So your PI is correct that with touchdown PCR you will often get some signal that may or may not be specific. You can sort through it if you know the precise size of the predicted product and just ignore other bands but it is an issue if you don't.

As my PI would say "you can't rush quality".

Choose a few colonies & streak them out on a new plate and also set up an overnight liquid culture (with selection). Use a plasmid prep, then set up your PCR. Might even need to linearize the plasmid using a restriction digest (make darn sure that the enzyme doesn't cut in your insert).

Good luck!

Hi Katie A S Burnette so you don't do colony PCR at all?

If I understand correctly, you wouldblindly pick several colonies, grow them, isolate plasmids and from those did PCR and/or restriction?

My PI says that speed is the most important. The problem is, when it doesn't work, which in my case unfortunately doesn't lately.

Hi there. Touch-down is perfectly compatible with colony PCR. We regularly perform multiplex colony TD-PCR (at least 5 targets). It is not related to cloning though. You could add PCR enhancers and hot-start polymerase to suppress non-specific amplification and increase the detection rate.

Our standard enhancer mix is:

300mM Tetrapropylammonium chloride, 2% DMSO, 0.05mM Hydroxy naphthol blue disodium salt (final concentrations in PCR).

Wouldn't it be simpler to use primers targeting the vector sequence either side of the cloning site? Then there would be no issue of conditions, except possibly extension time.

Hi Andrew Jenkins ,

unfortunately, we clone 6+ kb. Last time I tried to amplify 5 kb or so with OneTaq from NEB, but it didn't work (although it could be because of primers, I haven't checked again yet).

There are at least two reasons why you should use proofreading polymerase and not Taq for that purpose.

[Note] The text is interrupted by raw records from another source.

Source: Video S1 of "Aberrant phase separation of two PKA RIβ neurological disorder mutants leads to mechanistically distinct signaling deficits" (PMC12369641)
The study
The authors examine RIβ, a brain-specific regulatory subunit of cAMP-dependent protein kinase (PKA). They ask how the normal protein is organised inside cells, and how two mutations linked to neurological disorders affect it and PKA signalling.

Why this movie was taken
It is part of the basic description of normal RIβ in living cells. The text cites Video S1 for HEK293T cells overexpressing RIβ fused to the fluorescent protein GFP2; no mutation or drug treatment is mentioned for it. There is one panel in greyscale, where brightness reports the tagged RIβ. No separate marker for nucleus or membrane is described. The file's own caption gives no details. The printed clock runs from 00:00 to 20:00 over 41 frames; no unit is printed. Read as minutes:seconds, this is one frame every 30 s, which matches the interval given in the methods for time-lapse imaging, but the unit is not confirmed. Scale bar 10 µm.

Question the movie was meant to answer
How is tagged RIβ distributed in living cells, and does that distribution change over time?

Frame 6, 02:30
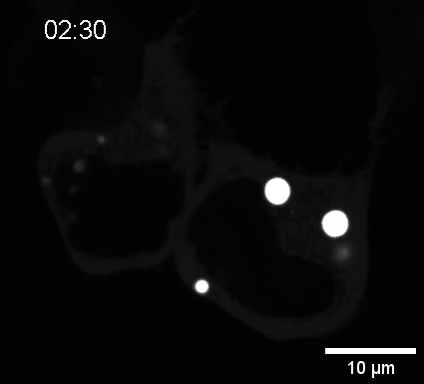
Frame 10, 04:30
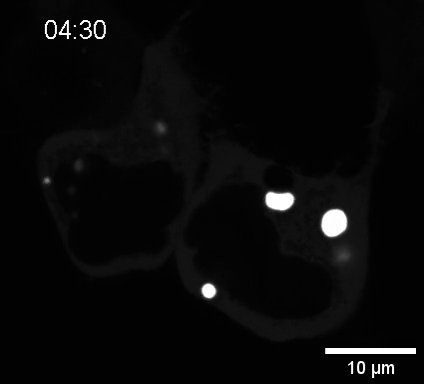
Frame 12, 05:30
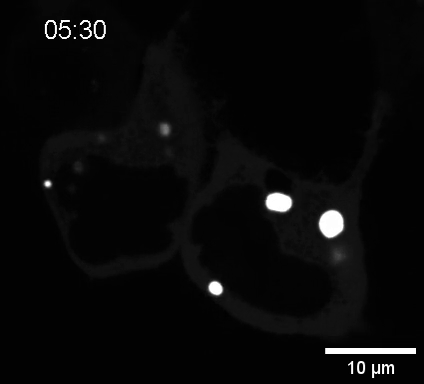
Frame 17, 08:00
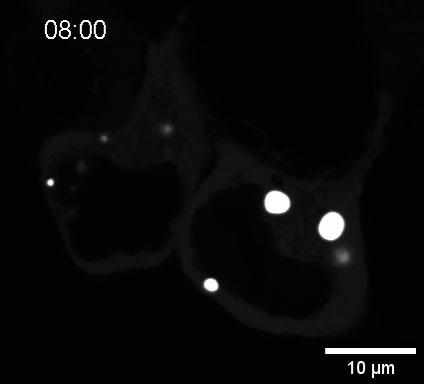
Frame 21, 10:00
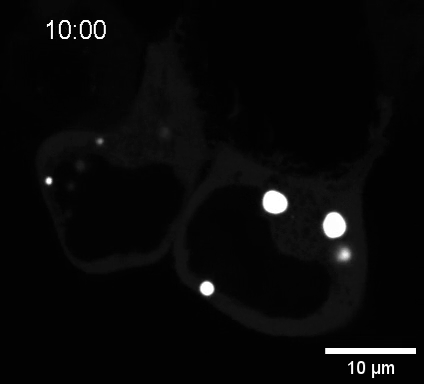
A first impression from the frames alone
The shared face of the RIβ body goes from concave to flat to convex, so the body may act as a pressure gauge inside the cell. Seen: at 04:30 the body is a shallow cup with its hollow facing a compartment of similar width. At 05:00 that face is almost flat, by 05:30 it bulges outward, and the body rounds as the compartment shrinks to 08:00. Established: a curved interface under tension marks a pressure difference, higher on the side it bulges from. Inference: the compartment first pushes harder than the body's surface tension can resist, the two roughly balance near 05:00, and the body then wins as the compartment loses fluid or tension. The compartment's membrane may also be wetted by RIβ, since no haze-filled gap can be resolved between them. Condensate-organelle mechanics of this kind could be read from shape alone, which goes beyond simple softness. A soft elastic body or a flexible vesicle could show the same sequence.

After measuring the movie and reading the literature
Fluid pocket dents a protein droplet, then shrinks
In one cell, a dark pocket at the cell edge suddenly dents a large droplet of the PKA subunit RIβ, whose face turns from hollow to bulging as a lid appears on the pocket and it shrinks, but the images cannot be read as a pressure measurement.

This is one event, on one body, in one cell, with no membrane, actin or fluid marker and no z-stack. What follows separates what is seen from what is not tested.

Seen: between 04:00 and 04:30 a pocket as dark as the medium appears at the right cell's ruffling margin, directly over a large round RIβ body. The body flattens at once: axis ratio 0.93, then 0.62 and 0.56. Its upper face changes from bulging (-0.92 per µm) to slightly hollow (+0.32, then +0.21), bulges again at 05:30 (-0.52) and reaches -0.71 by 08:00. The sign is the same at four brightness thresholds. A search in all directions found a hollow face in 2 of 38 frames for this body, both facing the pocket, and in 0 of 38 for its neighbour. The first reader saw a real sequence.

Two parts of the description fail. First, the surfaces are not in resolved contact when the face is hollow. In frames 10 and 11 brightness falls off from the body as it does into cytoplasm for about 3-5 pixels, then drops to background; the gap is about 0.6 µm, against 0.36-0.40 µm in frames 12-14. A tilted face could mimic this. Second, no lid on the pocket is detectable in frames 10 and 11 (barrier 3-4 grey levels, that is, background); from frame 12 it reads 9-11. A bare-membrane or out-of-plane lid would be missed, and my attempted positive control in a check was misplaced.

If the pocket is open, its fluid is at outside pressure, and a static droplet should not be hollow towards it unless something else pushes. That is inference. Rounding is also slow: two joining bodies are still elongated in the last frame, so the images may show relaxation and not successive balances. Nearly flat faces also recur beside a small cleft or with no pocket at all.

I favour a macropinosome-like pocket that dents a soft, liquid-like body, seals and shrinks (about 0.6). A static pressure gauge is about 0.12; against my view, the specificity of the hollow to the pocket fits it equally well.

The source paper calls the assemblies spherical and dynamic; the passages, Figs 1-5 and the Fig. S1 page show no such dent. That face curvature reports pressure difference is already set out for droplets on vesicles. Droplet-vacuole shaping is known in plant cells, and shrinkage over minutes in macrophage macropinosomes. What is left is a single unmarked example in a living cell.

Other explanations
1. Static pressure gauge, as proposed: about 0.12. For: curvature sign reverses, the hollow is specific to the pocket (2 of 38 frames against 0 of 38 in the neighbour), and theory links sign to pressure difference. Against: haze separates the faces when the face is hollow; no lid is detectable then; interface tension is unknown; rounding is slow. The pocket grows from 7.22 to 7.99 µm² while the hollow becomes shallower; this alone is not decisive, since a larger pocket can have lower pressure. Nearly flat faces recur with little or no pocket: this body in frames 20, 27 and 33-38, mostly beside a small dark cleft, and the neighbour in frame 18 (-0.15) with cytoplasm outside.

2. Soft elastic or gel-like body springing back: about 0.1. For: near-original outline returns. Against: two bodies join and begin to round at the end; the paper reports FRAP mobile fraction 0.46-0.75, though FRAP does not measure viscosity.

3. Closed vacuole with an unresolved thin lid that pushes the body and then loses fluid, without gauge-like balance: about 0.12. Not excluded for frames 10-11.

4. Tilt or movement out of plane as sole cause: about 0.05. It probably contributes and could mimic the haze band.

5. Saturation, drift or encoding artefact: under 0.02.

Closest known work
Nearest, PMC9965763 (review of condensate droplets on membranes; passages opened): the membrane segment between droplet and vesicle curves one way or the other according to which pressure is higher, a flat segment means equal pressure, and osmotic deflation or inflation changes it. Same: the geometry and the proposed reading. Differs: vesicle systems and theory, adhering droplets, equilibrium.
PMC10203268 (condensates wetting giant vesicles; opened): contact angles and tensions read from shape at equilibrium. Differs: in vitro, true contact, membrane label.
PMC8433588 (droplets wetting the plant vacuole membrane in living cells; opened): mutual shaping. Differs: droplets inside the vacuole, no transient dent.
PMC10622550 (double-emulsion droplets as pressure sensors in zebrafish cells; opened). Differs: calibrated injected sensors, volume readout.
PMC9203271 (macropinosome shrinkage; opened): macrophage macropinosomes shrink to about 20% of volume between 5 and 15 min. Differs: no condensate, other cell type.
PMC12289088 (RIα condensates in β cells; opened): coalescing puncta and larger gel-like ones; passages returned describe no dent.
Abstract only: PMC8355319 (macropinosome sealing), PMC11525194 and PMC10686833 (condensates acting on endosomal membranes).
Left as new: one unmarked example, in a living HEK293T cell, of a transient pocket denting a PKA condensate.

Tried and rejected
Saturation as the cause of the hollow: rejected, same sign at four isophotes.
Chance hollowing of bodies: rejected, 2 of 38 frames here, both at the pocket, and 0 of 38 in the neighbour.
Drift, repeated frames or focus jump: rejected for the left cell.
Simple threshold segmentation of the compartment: failed in frames 10-11 because it ran into the outside, which led to the barrier test.
Slab-thickness fit: rough for frames 10-11, poor in frames 15-18.
Positive control for the lid test: boxes misplaced in a check, no information.
Correlation of shape with compartment size: not pursued, since both recover over similar minutes and it cannot separate force balance from slow relaxation.
Contact angles: not measured, because contact is not established and the body is saturated.

First, Taq has a very high error rate, and second, the PF enzymes perform very well in Long-range PCR. Some can amplify >30kb. The last time we did cloning we amplified 6.5kb plasmid with this enzyme https://eurx.com.pl/product/e2960/

Hi Ivan Nikolaev Ivanov ,

thank you for your insight. However, now I'm talking about colony PCR. For cloning, I use of course proofreading polymerases.

If your insert is as big as you say, why not just do a rapid plasmid prep and run a gel?

Tomáš Hluska I never do colony PCR, and certainly not from the original selection plate. The rate of false positives (and false negatives) mean it's usually just a waste of time.

Yes, I would randomly pick a few colonies to streak out & set up a liquid prep. I'd rather spend 1 day setting up cultures & the next doing a plasmid prep & PCR knowing that I can have confidence in my results.

I've never had issues with false positives (or false negatives). The data speak for themself.

If your colony PCR fails or you end up screening out false positives, I'm betting it takes you more than just 1 day to get things working.

But, I know other folks get colony PCR to work. They do set up liquid cultures or pick from a streak plate.